For float numbers used in calculations, there is a variety of rounding rules. I've made an experiment—created floating point wave files with series of steps, and converted them into int16 using Audacity, Matlab, and Octave. For the step, I used different values depending on what range the framework uses. Thus, 1 unit ("1u" in the table) can be different for the positive and the negative range. The results are quite interesting:
|-1.0 + 0.25u||-32768||-32768||-32767|
|-1.0 + 0.75u||-32767||-32768||-32766|
|-1.0 + 1u||-32767||-32767||-32766|
|-1.0 + 2u||-32766||-32766||-32765|
|0.0 - 2u||-2||-2||-2|
|0.0 - 1.75u||-2||-2||-2|
|0.0 - 1.25u||-1||-2||-1|
|0.0 - 1u||-1||-1||-1|
|0.0 - 0.75u||-1||-1||-1|
|0.0 - 0.25u||0||-1||0|
|0.0 + 0.25u||0||0||0|
|0.0 + 0.75u||1||0||1|
|0.0 + 1u||1||1||1|
|0.0 + 1.25u||1||1||1|
|0.0 + 1.75u||2||1||2|
|0.0 + 2u||2||2||2|
|1.0 - 2u||32766||32765||32765|
|1.0 - 1u||32767||32766||32766|
|1.0 - 0.75u||32767||32767||32766|
|1.0 - 0.25u||32767||32767||32767|
It seems that all the frameworks use slightly different rounding rules.

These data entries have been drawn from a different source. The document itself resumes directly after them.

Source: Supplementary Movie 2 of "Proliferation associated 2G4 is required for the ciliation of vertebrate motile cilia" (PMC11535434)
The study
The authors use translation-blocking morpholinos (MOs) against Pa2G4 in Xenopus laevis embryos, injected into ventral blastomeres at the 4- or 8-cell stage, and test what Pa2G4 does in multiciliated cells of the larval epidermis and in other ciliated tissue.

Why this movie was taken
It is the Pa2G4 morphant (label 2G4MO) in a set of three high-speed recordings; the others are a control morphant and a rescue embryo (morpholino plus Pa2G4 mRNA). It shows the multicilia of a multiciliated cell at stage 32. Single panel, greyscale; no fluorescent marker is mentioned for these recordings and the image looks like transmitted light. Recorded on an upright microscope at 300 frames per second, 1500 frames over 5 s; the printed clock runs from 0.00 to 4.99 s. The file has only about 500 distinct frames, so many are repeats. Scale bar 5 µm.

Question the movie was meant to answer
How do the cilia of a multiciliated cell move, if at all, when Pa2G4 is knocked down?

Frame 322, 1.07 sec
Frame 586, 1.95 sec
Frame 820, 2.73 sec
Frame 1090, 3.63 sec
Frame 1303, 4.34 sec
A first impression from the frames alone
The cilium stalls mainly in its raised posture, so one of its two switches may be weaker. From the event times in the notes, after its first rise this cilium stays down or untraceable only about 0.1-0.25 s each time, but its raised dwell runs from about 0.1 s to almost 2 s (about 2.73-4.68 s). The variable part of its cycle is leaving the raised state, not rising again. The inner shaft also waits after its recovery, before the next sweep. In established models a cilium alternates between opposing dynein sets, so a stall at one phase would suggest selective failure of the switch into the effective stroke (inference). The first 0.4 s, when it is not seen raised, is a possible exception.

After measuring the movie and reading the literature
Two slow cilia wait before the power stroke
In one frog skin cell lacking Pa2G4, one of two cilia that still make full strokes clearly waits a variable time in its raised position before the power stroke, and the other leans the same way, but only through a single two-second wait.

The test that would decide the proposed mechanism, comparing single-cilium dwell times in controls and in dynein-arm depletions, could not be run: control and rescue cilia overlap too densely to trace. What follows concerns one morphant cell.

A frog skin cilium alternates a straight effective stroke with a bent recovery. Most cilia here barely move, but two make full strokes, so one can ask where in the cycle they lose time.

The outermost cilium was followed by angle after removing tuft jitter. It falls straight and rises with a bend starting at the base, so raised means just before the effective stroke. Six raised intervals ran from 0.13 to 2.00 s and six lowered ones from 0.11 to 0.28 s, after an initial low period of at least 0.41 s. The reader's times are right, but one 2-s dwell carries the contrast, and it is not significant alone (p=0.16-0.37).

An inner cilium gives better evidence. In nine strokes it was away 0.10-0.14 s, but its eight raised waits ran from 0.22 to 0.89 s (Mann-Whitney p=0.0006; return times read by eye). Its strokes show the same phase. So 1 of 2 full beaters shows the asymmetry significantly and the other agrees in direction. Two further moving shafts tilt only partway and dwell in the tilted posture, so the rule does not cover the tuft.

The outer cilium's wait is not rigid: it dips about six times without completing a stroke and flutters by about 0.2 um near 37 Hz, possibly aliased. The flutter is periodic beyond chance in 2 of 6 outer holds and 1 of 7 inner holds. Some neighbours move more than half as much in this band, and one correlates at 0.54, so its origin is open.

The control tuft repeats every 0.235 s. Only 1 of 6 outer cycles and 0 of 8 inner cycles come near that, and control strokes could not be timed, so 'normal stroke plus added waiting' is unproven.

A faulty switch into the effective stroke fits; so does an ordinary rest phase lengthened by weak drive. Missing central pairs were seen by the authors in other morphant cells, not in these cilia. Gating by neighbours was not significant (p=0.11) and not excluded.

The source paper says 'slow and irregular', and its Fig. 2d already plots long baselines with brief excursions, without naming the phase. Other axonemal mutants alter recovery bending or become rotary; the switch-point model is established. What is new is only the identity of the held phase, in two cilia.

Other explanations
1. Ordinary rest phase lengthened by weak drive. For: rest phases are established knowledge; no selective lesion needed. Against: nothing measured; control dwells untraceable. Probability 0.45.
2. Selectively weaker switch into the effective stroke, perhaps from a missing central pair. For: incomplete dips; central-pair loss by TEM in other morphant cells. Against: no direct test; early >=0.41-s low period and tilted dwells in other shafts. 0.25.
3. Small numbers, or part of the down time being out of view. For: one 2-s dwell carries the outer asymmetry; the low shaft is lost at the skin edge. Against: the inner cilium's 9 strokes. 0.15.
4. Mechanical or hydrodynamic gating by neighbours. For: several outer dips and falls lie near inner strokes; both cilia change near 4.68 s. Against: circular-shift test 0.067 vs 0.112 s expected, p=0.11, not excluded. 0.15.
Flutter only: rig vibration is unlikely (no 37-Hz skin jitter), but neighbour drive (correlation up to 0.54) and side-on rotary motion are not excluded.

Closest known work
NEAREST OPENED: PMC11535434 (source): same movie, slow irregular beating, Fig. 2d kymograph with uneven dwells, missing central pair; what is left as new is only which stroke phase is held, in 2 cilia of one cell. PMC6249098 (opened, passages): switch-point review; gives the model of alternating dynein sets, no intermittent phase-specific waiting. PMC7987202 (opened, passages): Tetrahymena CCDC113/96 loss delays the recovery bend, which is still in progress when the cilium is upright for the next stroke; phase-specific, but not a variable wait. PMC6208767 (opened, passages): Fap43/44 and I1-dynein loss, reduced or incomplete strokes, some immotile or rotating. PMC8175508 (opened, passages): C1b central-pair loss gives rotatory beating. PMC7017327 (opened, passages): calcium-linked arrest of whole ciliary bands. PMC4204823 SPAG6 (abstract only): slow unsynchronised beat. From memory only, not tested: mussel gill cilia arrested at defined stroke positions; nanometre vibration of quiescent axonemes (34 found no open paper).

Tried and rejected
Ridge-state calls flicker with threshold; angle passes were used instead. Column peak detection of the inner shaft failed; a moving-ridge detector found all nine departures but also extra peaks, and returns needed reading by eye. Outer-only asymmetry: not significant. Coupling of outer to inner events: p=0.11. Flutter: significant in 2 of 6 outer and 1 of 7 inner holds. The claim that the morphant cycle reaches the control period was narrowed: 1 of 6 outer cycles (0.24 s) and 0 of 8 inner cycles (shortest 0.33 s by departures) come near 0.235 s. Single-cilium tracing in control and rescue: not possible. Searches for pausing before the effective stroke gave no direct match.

That's another reason why the wave looking the same in the floating point format will look differently when rendered into int16.
Never use 16-bit PCM for anything besides the final result for listening. And then also use dithering. For any comparisons, and for bitwise comparison, always use floats—they turn out to be less ambiguous, and retain consistent interpretation across different processing software packets.